→ **WHAT IS NEEDED**:
Which lines below contain "placed"? Copy every one of them.

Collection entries
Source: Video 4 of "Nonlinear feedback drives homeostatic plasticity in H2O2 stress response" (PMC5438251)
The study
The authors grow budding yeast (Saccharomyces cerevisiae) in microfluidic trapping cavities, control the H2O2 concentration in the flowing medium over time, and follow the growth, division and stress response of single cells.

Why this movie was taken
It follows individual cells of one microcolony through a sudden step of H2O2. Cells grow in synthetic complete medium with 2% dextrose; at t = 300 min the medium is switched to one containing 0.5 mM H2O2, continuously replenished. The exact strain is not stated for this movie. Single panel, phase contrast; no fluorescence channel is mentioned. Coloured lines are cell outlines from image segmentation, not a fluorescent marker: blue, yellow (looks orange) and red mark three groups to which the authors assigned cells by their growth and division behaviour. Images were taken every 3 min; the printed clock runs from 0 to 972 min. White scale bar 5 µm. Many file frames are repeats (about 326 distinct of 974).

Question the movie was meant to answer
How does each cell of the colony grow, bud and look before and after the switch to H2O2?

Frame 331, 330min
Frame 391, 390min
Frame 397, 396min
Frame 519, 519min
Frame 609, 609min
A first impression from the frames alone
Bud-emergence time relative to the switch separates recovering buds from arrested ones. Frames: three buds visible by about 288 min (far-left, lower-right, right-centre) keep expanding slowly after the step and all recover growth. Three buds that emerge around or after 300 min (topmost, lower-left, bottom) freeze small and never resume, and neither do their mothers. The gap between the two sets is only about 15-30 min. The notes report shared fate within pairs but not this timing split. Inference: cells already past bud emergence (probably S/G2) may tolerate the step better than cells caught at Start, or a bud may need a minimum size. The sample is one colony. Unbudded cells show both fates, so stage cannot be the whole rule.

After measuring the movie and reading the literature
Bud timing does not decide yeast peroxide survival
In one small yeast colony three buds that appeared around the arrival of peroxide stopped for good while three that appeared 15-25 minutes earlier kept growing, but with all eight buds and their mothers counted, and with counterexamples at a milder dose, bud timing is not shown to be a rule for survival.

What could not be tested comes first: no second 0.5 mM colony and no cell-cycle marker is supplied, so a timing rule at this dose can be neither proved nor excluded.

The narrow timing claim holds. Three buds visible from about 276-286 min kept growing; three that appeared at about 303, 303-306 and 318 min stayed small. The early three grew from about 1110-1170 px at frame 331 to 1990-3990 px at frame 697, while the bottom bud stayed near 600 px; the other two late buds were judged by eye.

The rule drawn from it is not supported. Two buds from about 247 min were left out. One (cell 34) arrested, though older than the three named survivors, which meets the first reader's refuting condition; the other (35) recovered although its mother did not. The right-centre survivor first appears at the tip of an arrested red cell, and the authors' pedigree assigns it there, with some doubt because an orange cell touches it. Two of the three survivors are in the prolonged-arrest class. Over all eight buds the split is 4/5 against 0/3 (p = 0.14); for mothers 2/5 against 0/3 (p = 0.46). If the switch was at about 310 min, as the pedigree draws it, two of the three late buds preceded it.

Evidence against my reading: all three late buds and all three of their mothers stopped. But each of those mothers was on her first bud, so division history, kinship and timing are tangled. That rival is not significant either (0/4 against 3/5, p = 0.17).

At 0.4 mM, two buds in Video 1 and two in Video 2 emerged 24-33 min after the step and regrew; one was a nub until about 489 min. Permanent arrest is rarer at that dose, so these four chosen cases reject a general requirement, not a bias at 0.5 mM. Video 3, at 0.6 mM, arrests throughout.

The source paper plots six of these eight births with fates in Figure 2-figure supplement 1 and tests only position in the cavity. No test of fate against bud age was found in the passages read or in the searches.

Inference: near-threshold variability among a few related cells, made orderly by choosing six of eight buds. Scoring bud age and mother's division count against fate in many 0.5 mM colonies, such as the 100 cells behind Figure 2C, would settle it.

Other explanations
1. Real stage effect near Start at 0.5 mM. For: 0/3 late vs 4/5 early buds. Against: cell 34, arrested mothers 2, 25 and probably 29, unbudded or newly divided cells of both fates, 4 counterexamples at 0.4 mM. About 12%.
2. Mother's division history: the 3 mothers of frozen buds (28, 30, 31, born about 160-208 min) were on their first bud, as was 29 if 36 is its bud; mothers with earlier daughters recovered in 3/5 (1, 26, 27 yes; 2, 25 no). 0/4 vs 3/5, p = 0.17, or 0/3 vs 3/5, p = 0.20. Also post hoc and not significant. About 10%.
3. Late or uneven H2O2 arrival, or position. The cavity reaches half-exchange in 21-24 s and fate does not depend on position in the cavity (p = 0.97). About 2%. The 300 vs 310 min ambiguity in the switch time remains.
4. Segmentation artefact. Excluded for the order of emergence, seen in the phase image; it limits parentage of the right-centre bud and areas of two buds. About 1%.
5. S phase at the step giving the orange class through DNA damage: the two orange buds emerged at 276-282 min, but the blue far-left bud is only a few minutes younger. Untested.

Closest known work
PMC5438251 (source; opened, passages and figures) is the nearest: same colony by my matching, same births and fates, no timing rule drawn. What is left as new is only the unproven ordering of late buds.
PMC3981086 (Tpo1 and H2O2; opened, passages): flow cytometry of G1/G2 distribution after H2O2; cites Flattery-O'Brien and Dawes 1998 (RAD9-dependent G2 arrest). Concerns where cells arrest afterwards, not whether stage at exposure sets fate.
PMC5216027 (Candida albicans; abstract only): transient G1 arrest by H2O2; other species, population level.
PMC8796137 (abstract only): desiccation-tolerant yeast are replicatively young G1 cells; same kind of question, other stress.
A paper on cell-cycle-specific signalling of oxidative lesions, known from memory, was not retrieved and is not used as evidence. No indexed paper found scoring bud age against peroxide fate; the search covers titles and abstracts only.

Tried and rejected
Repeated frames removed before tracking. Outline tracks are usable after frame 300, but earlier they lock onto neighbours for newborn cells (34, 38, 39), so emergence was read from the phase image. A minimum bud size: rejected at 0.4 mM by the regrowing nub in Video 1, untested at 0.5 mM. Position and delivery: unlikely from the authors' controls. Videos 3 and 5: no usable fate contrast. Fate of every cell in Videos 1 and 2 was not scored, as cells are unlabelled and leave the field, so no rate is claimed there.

---

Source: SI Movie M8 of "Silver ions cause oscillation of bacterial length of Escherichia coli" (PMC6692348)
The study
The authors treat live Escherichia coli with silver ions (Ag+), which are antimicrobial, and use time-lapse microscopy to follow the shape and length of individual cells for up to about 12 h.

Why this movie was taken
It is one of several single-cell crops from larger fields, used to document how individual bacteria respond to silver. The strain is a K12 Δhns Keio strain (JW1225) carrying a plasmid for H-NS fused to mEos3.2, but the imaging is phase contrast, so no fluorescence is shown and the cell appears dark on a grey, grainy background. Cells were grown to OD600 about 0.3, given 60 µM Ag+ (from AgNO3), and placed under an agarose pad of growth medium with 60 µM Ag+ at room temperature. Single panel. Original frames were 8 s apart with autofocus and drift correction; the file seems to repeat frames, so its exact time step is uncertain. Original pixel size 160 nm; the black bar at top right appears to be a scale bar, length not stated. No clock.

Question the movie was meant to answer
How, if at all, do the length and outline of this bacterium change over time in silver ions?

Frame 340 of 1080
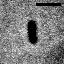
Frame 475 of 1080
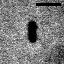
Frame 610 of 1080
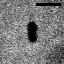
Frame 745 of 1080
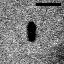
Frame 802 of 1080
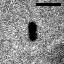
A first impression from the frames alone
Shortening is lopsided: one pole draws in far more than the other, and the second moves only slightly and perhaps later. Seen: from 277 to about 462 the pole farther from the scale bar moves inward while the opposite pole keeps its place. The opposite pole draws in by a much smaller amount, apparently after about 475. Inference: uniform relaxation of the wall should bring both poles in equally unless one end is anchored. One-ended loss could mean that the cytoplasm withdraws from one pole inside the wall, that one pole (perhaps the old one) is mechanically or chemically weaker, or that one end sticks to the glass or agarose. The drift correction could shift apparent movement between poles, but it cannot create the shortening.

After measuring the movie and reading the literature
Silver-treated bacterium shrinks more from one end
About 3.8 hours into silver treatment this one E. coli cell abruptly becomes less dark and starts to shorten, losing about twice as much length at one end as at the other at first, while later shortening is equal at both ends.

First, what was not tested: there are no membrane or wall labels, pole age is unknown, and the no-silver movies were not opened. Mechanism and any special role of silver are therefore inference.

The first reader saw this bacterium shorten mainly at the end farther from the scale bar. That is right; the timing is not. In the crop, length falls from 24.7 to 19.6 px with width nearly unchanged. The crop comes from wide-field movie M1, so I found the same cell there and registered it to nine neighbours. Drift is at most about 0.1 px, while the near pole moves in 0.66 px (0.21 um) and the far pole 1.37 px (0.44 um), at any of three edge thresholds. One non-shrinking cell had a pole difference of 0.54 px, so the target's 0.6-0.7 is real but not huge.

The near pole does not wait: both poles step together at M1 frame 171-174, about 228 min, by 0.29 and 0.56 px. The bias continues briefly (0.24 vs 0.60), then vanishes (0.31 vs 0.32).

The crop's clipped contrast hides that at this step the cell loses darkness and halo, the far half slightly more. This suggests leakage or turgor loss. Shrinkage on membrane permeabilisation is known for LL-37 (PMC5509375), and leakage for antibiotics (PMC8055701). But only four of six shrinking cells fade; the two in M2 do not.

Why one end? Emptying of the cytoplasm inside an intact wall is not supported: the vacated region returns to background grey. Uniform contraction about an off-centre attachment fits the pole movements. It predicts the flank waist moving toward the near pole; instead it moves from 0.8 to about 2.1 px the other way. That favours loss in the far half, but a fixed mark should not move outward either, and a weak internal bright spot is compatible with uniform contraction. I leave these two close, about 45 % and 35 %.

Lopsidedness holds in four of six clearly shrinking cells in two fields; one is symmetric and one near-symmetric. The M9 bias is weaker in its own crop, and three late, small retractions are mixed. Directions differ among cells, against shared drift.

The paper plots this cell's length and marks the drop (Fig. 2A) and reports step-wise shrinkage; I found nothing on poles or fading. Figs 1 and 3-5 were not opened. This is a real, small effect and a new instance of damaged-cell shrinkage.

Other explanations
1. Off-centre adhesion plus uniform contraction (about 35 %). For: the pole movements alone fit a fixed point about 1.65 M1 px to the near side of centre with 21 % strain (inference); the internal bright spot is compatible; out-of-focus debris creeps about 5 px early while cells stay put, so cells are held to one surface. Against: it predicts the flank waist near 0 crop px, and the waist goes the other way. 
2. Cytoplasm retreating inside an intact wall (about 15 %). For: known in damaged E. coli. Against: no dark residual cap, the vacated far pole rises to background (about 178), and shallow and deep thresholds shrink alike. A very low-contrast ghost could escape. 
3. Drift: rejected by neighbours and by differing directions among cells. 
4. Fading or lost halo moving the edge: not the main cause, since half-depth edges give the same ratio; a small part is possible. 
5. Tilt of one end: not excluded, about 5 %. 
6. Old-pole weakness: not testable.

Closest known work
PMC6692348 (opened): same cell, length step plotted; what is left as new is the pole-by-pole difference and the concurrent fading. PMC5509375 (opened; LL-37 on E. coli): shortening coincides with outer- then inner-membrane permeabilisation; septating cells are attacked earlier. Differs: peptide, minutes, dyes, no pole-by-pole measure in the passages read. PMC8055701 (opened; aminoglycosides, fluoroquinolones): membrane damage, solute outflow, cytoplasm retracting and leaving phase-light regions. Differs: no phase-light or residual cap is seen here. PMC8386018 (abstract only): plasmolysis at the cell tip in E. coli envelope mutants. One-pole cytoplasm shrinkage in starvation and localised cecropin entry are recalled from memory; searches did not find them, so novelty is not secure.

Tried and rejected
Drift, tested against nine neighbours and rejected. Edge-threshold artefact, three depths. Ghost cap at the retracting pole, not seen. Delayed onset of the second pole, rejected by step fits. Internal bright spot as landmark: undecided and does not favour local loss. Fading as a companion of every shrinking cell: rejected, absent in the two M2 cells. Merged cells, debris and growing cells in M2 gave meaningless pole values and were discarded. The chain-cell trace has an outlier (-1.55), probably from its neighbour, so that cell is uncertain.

...

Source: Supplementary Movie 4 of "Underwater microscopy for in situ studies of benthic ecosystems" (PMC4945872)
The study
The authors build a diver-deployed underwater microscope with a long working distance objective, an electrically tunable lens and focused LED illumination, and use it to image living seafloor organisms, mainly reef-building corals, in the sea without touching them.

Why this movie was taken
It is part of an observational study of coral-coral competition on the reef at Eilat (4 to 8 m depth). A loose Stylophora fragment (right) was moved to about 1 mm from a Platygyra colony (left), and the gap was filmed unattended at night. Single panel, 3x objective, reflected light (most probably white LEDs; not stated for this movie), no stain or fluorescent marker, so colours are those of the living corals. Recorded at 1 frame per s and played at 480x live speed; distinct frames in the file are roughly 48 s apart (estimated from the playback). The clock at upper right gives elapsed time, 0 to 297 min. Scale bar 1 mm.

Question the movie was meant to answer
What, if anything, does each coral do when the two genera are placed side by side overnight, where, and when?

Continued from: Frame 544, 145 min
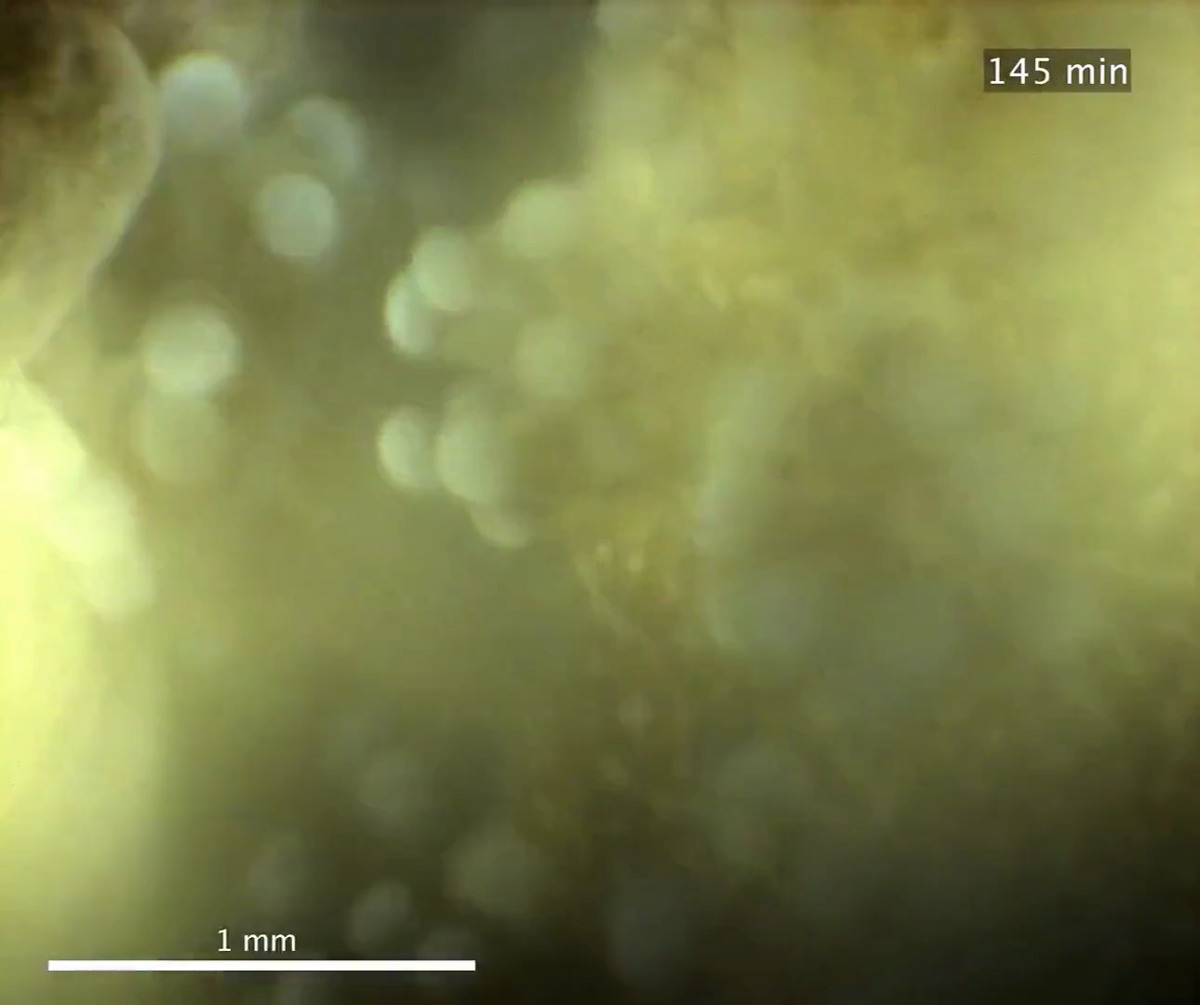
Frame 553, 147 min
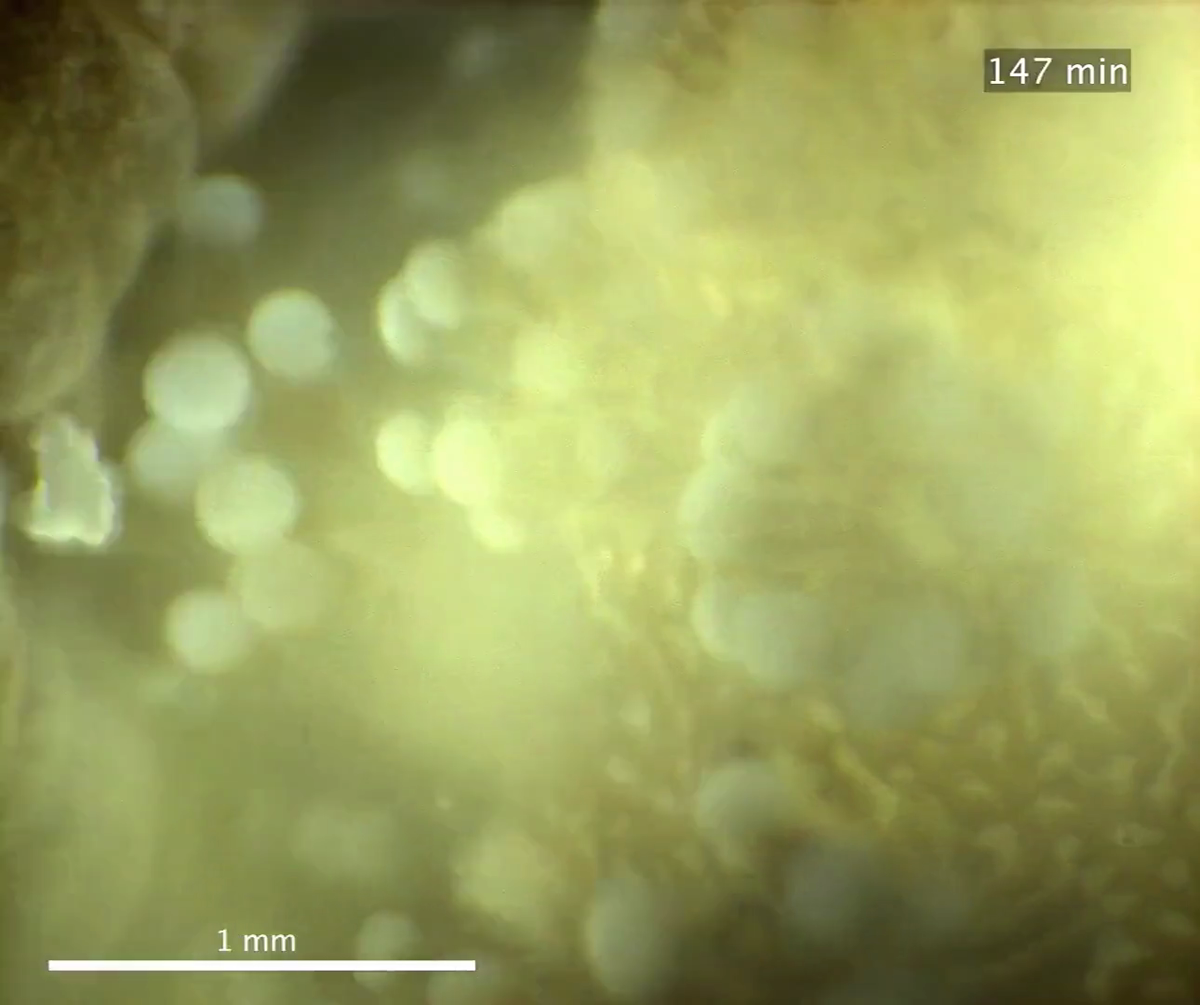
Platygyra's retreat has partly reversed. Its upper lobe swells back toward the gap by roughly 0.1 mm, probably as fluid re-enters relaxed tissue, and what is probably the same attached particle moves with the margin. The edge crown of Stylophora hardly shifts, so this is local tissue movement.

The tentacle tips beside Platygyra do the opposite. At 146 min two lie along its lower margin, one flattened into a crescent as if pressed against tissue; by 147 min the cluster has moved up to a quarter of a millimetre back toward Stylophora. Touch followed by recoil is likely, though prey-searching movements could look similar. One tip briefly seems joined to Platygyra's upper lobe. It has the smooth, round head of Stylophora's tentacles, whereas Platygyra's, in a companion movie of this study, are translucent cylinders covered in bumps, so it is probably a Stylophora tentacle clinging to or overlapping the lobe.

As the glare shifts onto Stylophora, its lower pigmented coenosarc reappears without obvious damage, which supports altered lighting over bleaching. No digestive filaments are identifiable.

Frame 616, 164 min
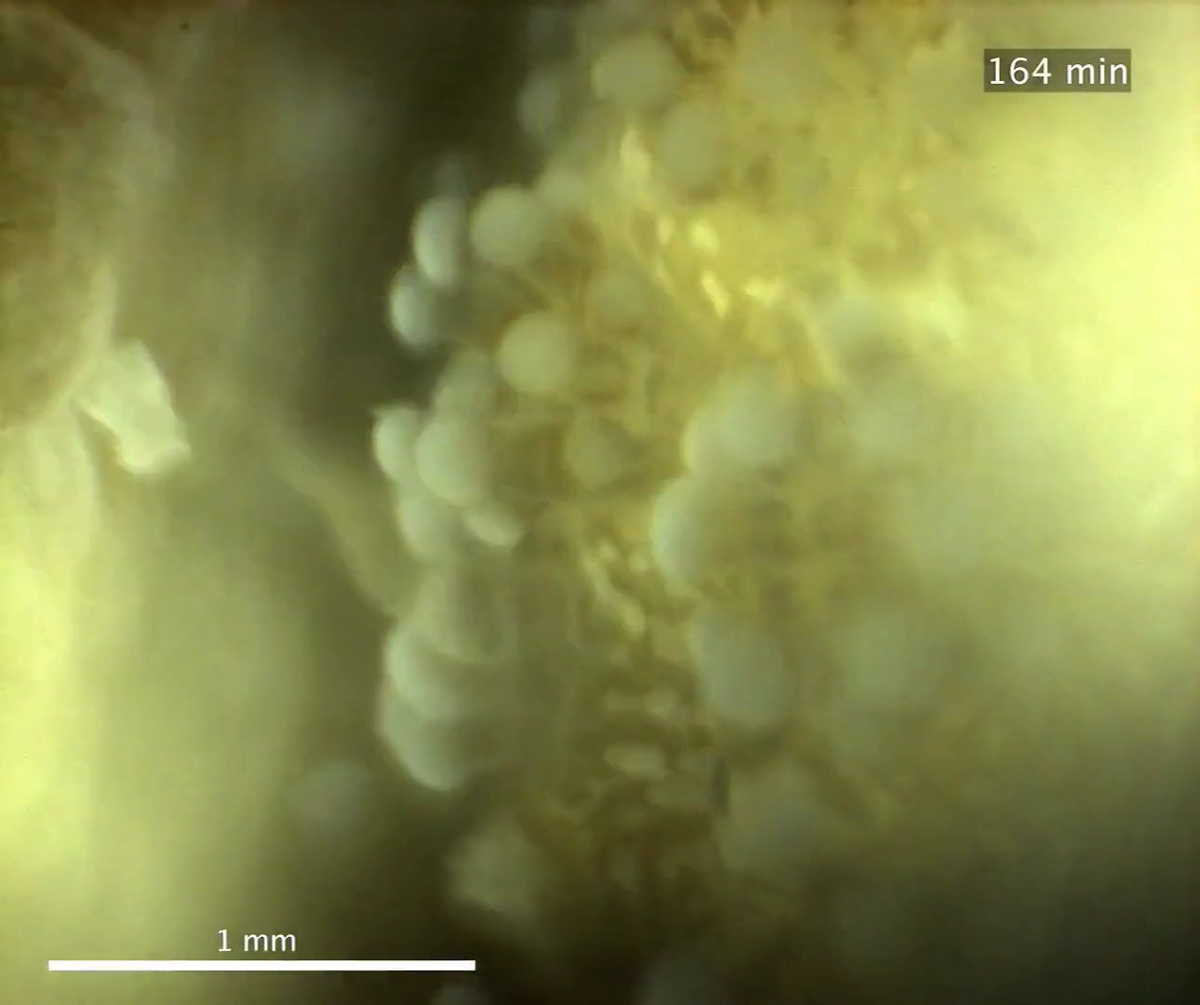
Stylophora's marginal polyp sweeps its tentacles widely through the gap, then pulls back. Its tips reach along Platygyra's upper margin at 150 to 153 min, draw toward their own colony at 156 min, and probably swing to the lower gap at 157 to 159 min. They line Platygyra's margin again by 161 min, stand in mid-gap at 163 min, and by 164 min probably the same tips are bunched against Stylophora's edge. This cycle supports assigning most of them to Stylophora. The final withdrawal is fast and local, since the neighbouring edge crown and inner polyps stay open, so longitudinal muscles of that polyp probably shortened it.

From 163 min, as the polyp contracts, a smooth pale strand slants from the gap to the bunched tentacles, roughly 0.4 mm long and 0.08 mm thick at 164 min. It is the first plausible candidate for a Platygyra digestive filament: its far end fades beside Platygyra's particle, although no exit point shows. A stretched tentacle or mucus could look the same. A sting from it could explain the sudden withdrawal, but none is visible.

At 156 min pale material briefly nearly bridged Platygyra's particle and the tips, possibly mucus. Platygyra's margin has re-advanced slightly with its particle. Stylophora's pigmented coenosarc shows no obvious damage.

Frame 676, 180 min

→ **TASK RESPONSE**:
It is one of several single-cell crops from larger fields, used to document how individual bacteria respond to silver. The strain is a K12 Δhns Keio strain (JW1225) carrying a plasmid for H-NS fused to mEos3.2, but the imaging is phase contrast, so no fluorescence is shown and the cell appears dark on a grey, grainy background. Cells were grown to OD600 about 0.3, given 60 µM Ag+ (from AgNO3), and placed under an agarose pad of growth medium with 60 µM Ag+ at room temperature. Single panel. Original frames were 8 s apart with autofocus and drift correction; the file seems to repeat frames, so its exact time step is uncertain. Original pixel size 160 nm; the black bar at top right appears to be a scale bar, length not stated. No clock.
What, if anything, does each coral do when the two genera are placed side by side overnight, where, and when?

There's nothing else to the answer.